O veículo, um Chevrolet Captiva com quatro anos, cinzento-metalizado, imobilizou-se na Avenida da República. Não fosse a atmosfera escurecida e o odor a maré baixa na atmosfera, ela ter-se-ia esquecido de que estava tudo fechado. A cidade dormia, o Cantinho do Marquês estava a horas de abrir e o eco das gaivotas assobiava sobre a chapa do veículo. Ele desceu do carro sem bater com a porta, mas fechou-a no rosto dela e nas perguntas que poderia fazer-lhe.

Ficou a vê-lo afastar-se, passar pelo Hotel Guadiana e imiscuir-se nas transversais que iam dar à Praça do Marquês de Pombal. Mentalmente, via as raias de basalto e calcário que ainda no dia anterior pisara, por entre sol e risos. Palmeiras, nuvens no céu. Anunciavam trinta e cinco graus para esse domingo mas ela sentia um frio novo e inesperado infiltrar-se-lhe nos ossos. Reparou na estátua de mármore branco que ostentava uma ode inflamada ao Guadiana. Era uma dama, certamente, mas quem? Jamais saberia, porque não tinha interesse em regressar ali. Pior do que ser agora odiada, odiava-se. A fealdade por vezes dói, de tão fria, e ela estava quase certa de que não voltaria a olhar-se ao espelho. E com essa associação de ideias fê-lo, na esperança que a badana sobre o lugar do passageiro estivesse fechada, mas não estava. E agora também ela fazia parte do carro. Também o rosto dela estava impresso no espelho com meio palmo do carro. As depressões fundas das suas olheiras, o inchado sob os olhos, outrora tão capazes de cativar. Deus, tinha um ar miserável... E o cabelo? Desfeito, indomável. Tentou metê-lo para trás das orelhas, limpou as pálpebras, fungou. Já chorara bastante, choraria o resto depois.

O cintilar de qualquer coisa na água chamou-lhe a atenção.
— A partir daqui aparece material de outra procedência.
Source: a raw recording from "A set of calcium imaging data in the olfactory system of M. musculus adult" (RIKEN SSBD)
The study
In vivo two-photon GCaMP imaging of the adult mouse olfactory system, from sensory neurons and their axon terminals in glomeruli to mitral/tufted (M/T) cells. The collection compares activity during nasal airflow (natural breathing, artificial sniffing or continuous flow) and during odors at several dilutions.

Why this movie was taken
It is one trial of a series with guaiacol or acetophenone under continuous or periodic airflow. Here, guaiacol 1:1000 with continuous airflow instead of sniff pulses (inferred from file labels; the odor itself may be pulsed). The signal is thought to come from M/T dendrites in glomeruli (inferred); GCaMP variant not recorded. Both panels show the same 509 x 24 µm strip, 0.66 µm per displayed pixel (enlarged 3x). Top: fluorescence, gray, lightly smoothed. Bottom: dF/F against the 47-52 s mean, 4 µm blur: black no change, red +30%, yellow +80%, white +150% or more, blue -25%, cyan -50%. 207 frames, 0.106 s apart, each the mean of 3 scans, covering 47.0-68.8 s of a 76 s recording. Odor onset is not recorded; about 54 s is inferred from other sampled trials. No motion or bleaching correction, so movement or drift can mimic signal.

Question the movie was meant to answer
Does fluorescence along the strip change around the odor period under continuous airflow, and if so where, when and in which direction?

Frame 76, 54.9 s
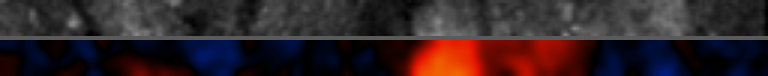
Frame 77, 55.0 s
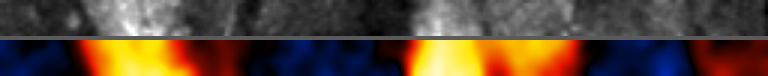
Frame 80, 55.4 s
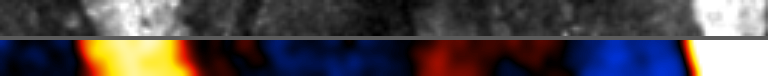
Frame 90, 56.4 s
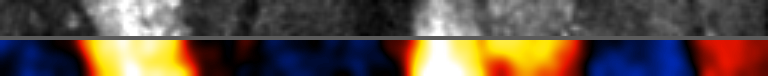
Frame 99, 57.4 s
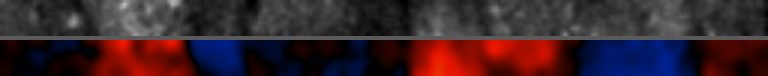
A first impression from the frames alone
One probable glomerulus turns from strong excitation into long suppression. The frames show the patch firing strongly from 55.0 s, weakening with successive bursts, going below rest between bursts from about 59.2 s, and staying roughly 30% below rest from 62 s. It has only begun to recover at 68.8 s. The first responder, with the same burst timing, keeps its full peaks and ends near rest. The sign change is therefore local and outlasts the last burst by at least 8 s. Post-odor suppression of mitral/tufted (M/T) cells is known in general. Less expected is a sign change this large in one excited glomerulus beside an unadapted one. It implies substantial resting calcium, probably from tonic or airflow-driven firing, which is then lost. Candidate causes are lateral inhibition, afterhyperpolarization, or adaptation of one receptor type.

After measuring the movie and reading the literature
An adapting smell unit goes silent for seconds
In 4 of 4 guaiacol trials of one strip, a patch of the mouse olfactory bulb (probably one glomerulus) responds strongly to the odor, weakens puff by puff and then stays below its resting signal for many seconds, while the first-responding patch keeps its full responses; the cause was not tested.

What is untested comes first: nothing here measures the sensory axons or blocks inhibition, so the cause is inferred, and the evidence is one glomerulus-sized patch in one strip.

What is seen is solid. In 4 of 4 guaiacol trials the patch responds strongly to the odor, weakens, and then stays below rest while the first responder averages near rest. In the main movie its bursts fall from +2.7 to +0.3 dF/F while the first responder stays near +5, and its troughs pass below rest from 59.2 s. It is still low at 68.8 s, and in the longest trial at 77-78.5 s, after an unexplained strip-wide event. The drop is about 30% with detector offset included and about 70% with the display's black level removed. A bright neighbour is steady, the image barely shifts, and the suppressed area has the excited area's edges. Averaging, blur or the choice of reference window would not create a drop confined to one patch and visible in the unnormalized panel.

The two periodic-airflow trials add the most. The patch's airflow-locked pulsing falls by 90% in both (about two thirds relative to its own dimmer signal) and regrows at the same phase, while the first responder's pulsing is kept. The picture is not exclusive: patches G, B and F lose part of their pulsing, and the first responder dips briefly after odor. An indicator near its floor could also hide weak input.

Under acetophenone, 2 of 2 trials, the same patch responds once, goes silent during the odor and has not recovered at 68.8 s; the first responder is then suppressed too. So 'beside an unadapted one' holds for guaiacol only. Suppression does not follow how strongly the patches were excited, which argues against an intrinsic afterhyperpolarization, although the odors and dilutions differ.

Loss of this receptor type's drive fits best (about 55%), in line with published glutamate imaging (PMC8059884). Lasting local inhibition (about 27%) remains open: suppression can need postsynaptic circuits (PMC8578712), and output can adapt while input stays relatively stable (PMC8474650). Uneven recovery inside the patch, in 4 of 4 guaiacol trials, is not readily explained by a shared sensory cause alone.

Excitation turning to suppression in M/T glomeruli is already in print (PMC8474650). What I did not find is the loss and regrowth of airflow locking with it. The likely source, Iwata et al. 2017, could not be opened and may show it. Imaging sensory terminals of the same glomerulus under periodic airflow would decide.

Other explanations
1. Lasting intraglomerular or feedforward inhibition, about 27%. For: M/T suppression survives GABA-B block and is eliminated by glutamate blockers (PMC8578712); uneven recovery in A. Against: it would have to hold A near silence for 4-5 s after odor within A's outline. Not tested.
2. Lateral inhibition from other glomeruli, about 10%. For: F is depressed during odor, and A and D are low while G is driven by acetophenone. Against: A's suppression outlasts the bursts of D and G by about 8 s. Unseen glomeruli are not excluded.
3. Afterhyperpolarization of M/T cells, about 6%. Against: suppression does not scale with signal. D integrates 16.5 under guaiacol without lasting suppression, but 0.70/0.72 under acetophenone with -0.48/-0.54; A integrates 6.4/6.7 (guaiacol, continuous) vs 1.7/2.75 (acetophenone), yet recovers later with acetophenone. For: D's brief dips after guaiacol could be of this kind. Clipping and indicator saturation weaken the comparison, and D under acetophenone may be inhibited by another route.
4. Motion, focus, bleaching or display, under 2%.

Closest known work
Nearest opened: PMC8474650 (passages). Two-photon M/T glomerular output; 18/500 measurements change polarity to suppression on repeated odor, and output adapts more than input. Same: excitation turning to suppression beside ordinary glomeruli. Differs: separate presentations 6 s apart, typically a slow first rise. Left as new, within what I read: loss and regrowth of airflow locking, and uneven recovery within one patch.
PMC8059884 (passages): glutamate and calcium together; adapting and suppressive responses track glutamate. Differs: suppression scored to 500 ms after odor end.
PMC4585128 (passages): 30 s odor reduces later responses for minutes, attributed to peripheral adaptation. Differs: test responses, not resting signal.
PMC8578712 (passages): supports the inhibition rival.
PMC3610170, PMC4672005 (passages): habituation or adaptation across sniffs. PMC6397952 (passages): responses to concentration decrements. PMC7378796 (passages): airflow locking of M/T calcium.
Not open: PMC3761593 (odor afterimage) and PMC6666444 (peripheral adaptation); either could narrow the novelty.

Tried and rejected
Motion, focus, bleaching: rejected. The right-edge registration failed (14.85 px in movies 30 and 25; window contains active tissue) and was not used; where it worked, shifts were up to 1.75 px. Zero-valued clipping in A: none during suppression, but the display floor prevents a true depth. Whole-strip change after guaiacol: rejected, since ref, C, E and F average within 0.1 of rest. D as a generally unadapted patch: rejected, only for guaiacol. My earlier wording that only the adapted glomerulus loses airflow locking: withdrawn, because G, B and F lose part of it. The 65.0 s value for slow pixels in a check is a search default and not used.
Could processing produce it? Averaging 3 scans and 4 µm blur can soften but not create a patch-confined drop that is also in the gray panel. Black-level subtraction inflates its percentage. The 47-52 s reference could exaggerate a drop if rest were elevated then; in movie 29, referenced to 39-44 s, A is still -0.06 at 53-54.3 s, then about -0.7. The excerpt ends before recovery.

Ele deixara o carro virado para a marina, Espanha saudava-a e os barcos a motor ondeavam ritmadamente sobre o Guadiana. Abriu a porta por impulso. Ele estava a demorar, não estava? Fechou a porta com a anca sem se dar ao trabalho de retirar a chave para trancar o  Chevrolet. Estava a poucos metros do beiral e foi para lá que se encaminhou. Agarrou a protecção metálica, minuciosamente pintada de branco, dedicou um instante a ler uma das arestas respeitantes à estatua de mármore que ornamentava a frente ribeirinha. Leu qualquer coisa a respeito do esplendor de um céu azul. E então deu atenção às águas do Guadiana, nessa manhã ligeiramente esverdeadas. Apoiou-se melhor na balaustrada, mordeu o lábio e discerniu uma garrafa de plástico que boiava, tocada por uma língua discreta de sol. Era demasiado cedo. Olhou para um lado e para o outro. Olhou para a água novamente. Aquela garrafa era a única coisa que conspurcava a limpidez daquelas águas, a despeito dos motores dos barcos. Olhou para trás, sobre o ombro, prendendo-se firmemente ao frio da protecção. Ele ainda não voltara.